Is the model just a compressed representation of all the training data that the model was trained on and so sending back a response is just 'decompressing' the part of the model that is relevant to my question and sending me back the requested information? (I imagine it hallucinates the parts that vary from the data it was trained on to give a best-guess response to my query).
Wonder if there are any experts on here that could confirm/deny my intuitive guess here.
https://en.wikipedia.org/wiki/Hutter_Prize
A major part of the training of LLMs is training to predict the next token, or similarly, they mask out 15% of the tokens randomly to ask the model and predict those. These tasks are closely related to this compression algorithm
https://en.wikipedia.org/wiki/Prediction_by_partial_matching
There is more to it than that though. If I wanted to make a classifier that answers a question like "Is this an article about a sports game?" I might start with an LLM trained on the above tasks and then give it a small amount of training on that task... Thanks to the patterns it has already learned it has a head start at recognizing the patterns that matter for my task.
ChatGPT uses another form of training which is reinforcement learning based on human feedback. This involves asking it questions and then having people judge the results that it generates. This is the way it learns to go past "predict the next token" and actually do things that please people... But that training on compression-related tasks makes that second stage of reinforcement learning go better just as it makes my classification tasks go better.

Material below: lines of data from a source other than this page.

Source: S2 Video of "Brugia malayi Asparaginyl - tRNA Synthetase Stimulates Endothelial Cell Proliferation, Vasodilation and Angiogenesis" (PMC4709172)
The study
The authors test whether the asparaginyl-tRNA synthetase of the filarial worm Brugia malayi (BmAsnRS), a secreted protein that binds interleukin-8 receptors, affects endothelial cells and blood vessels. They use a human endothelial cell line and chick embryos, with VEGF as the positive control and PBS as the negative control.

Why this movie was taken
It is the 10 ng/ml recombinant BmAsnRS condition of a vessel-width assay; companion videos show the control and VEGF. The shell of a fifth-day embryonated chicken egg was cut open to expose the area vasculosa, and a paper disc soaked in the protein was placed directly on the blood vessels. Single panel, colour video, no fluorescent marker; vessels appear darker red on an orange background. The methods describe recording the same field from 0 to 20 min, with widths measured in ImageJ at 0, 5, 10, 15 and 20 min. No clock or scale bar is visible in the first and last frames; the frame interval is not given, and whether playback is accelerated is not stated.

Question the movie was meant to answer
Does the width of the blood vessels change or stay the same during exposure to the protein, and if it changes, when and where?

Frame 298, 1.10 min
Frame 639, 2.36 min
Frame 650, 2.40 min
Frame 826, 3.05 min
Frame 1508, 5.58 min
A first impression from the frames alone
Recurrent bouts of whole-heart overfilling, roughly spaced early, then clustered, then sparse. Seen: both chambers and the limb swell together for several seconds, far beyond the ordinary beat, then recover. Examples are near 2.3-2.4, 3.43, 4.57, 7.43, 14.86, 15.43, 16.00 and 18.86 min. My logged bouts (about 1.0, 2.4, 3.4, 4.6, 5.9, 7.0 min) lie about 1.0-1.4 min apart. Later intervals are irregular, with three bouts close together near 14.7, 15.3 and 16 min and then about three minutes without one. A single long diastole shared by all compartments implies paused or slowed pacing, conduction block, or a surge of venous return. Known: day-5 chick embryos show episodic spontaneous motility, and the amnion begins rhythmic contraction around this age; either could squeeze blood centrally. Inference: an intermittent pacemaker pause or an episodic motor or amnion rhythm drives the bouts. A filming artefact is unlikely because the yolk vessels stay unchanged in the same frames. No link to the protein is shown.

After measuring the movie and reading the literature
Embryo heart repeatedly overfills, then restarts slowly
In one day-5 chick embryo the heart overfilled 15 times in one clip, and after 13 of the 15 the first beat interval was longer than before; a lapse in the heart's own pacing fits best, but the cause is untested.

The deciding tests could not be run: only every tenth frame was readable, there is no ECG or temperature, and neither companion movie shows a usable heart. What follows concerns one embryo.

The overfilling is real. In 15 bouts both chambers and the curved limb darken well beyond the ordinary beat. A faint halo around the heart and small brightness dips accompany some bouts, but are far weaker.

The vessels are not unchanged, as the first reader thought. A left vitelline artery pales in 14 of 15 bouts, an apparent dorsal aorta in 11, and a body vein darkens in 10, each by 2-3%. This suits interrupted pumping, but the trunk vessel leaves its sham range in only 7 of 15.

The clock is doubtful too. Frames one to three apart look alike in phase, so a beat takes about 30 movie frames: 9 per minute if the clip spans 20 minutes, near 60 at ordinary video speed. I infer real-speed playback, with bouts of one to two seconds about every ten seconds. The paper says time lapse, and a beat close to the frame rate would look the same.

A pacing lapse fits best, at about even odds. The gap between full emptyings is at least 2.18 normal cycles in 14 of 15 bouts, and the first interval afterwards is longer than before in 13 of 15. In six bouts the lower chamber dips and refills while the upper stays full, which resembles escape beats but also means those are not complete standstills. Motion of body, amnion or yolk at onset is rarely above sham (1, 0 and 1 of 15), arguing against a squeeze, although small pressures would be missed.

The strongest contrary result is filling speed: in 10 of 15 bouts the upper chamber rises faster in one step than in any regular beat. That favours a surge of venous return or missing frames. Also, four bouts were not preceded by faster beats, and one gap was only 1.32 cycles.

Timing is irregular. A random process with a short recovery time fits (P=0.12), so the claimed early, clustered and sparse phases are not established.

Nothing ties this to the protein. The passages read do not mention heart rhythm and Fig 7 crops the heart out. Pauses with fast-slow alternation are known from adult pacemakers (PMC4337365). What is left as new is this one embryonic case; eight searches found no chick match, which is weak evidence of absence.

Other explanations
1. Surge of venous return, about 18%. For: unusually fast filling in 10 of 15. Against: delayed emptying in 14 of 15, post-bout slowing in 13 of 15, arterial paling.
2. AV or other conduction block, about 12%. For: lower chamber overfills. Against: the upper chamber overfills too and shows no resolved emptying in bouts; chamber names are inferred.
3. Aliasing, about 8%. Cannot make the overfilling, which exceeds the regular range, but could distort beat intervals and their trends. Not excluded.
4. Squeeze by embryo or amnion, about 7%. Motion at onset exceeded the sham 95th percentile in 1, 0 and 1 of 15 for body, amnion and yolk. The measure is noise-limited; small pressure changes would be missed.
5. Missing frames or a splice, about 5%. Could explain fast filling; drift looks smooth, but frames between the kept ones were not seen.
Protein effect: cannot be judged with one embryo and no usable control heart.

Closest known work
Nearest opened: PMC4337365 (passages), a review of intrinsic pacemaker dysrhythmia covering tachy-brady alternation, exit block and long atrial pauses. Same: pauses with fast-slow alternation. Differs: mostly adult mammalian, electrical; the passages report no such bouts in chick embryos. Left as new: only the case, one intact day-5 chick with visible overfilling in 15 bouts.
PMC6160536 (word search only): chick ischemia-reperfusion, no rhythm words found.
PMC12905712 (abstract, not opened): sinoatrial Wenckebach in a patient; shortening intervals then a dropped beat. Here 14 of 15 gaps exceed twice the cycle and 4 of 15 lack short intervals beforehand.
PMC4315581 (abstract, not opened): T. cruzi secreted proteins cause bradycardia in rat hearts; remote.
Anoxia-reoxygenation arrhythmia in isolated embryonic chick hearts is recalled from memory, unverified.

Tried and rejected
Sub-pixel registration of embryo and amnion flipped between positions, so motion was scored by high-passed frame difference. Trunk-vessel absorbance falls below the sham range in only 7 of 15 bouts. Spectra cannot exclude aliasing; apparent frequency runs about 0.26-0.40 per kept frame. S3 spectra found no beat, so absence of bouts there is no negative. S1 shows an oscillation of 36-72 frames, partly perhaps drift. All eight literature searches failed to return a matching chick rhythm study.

https://www.eecs.tufts.edu/~dsculley/papers/compressionAndVe...
https://www.academia.edu/6214482/The_Relationship_of_Machine...
And, ... well, Google around, you'll find stuff. Unfortunately it can be hard to separate out the stuff that just talks about the connections between compression and ML in the abstract sense, from papers talking about specific applications of ML/DL for various aspects of compression. Not that the latter aren't also interesting, of course.
If you're also familiar with generative image models, you know there are models where you can type a sentence like "an astronaut on a horse" and it will draw you a pic. You can see how you could (imperfectly) compress a bunch of images by writing a caption for them, and uncompress them by running the caption through the generative model.
The analogy holds for language models. You can compress a story about the assassination of Abraham Lincoln into the phrase "write me an account of the assassination of Abe Lincoln" and it will "uncompress" it with a common knowledge account of that event.
Behind the scenes, the actual mechanism is different as others have mentioned, but the effect can be framed as I describe. Its basically filling in the gaps with common sense as learned from the text it was trained on.
Thats less of a good analogy for happens in the middle. I am no expert here, but I think of it as water running through a giant network of specifically patterned canyons.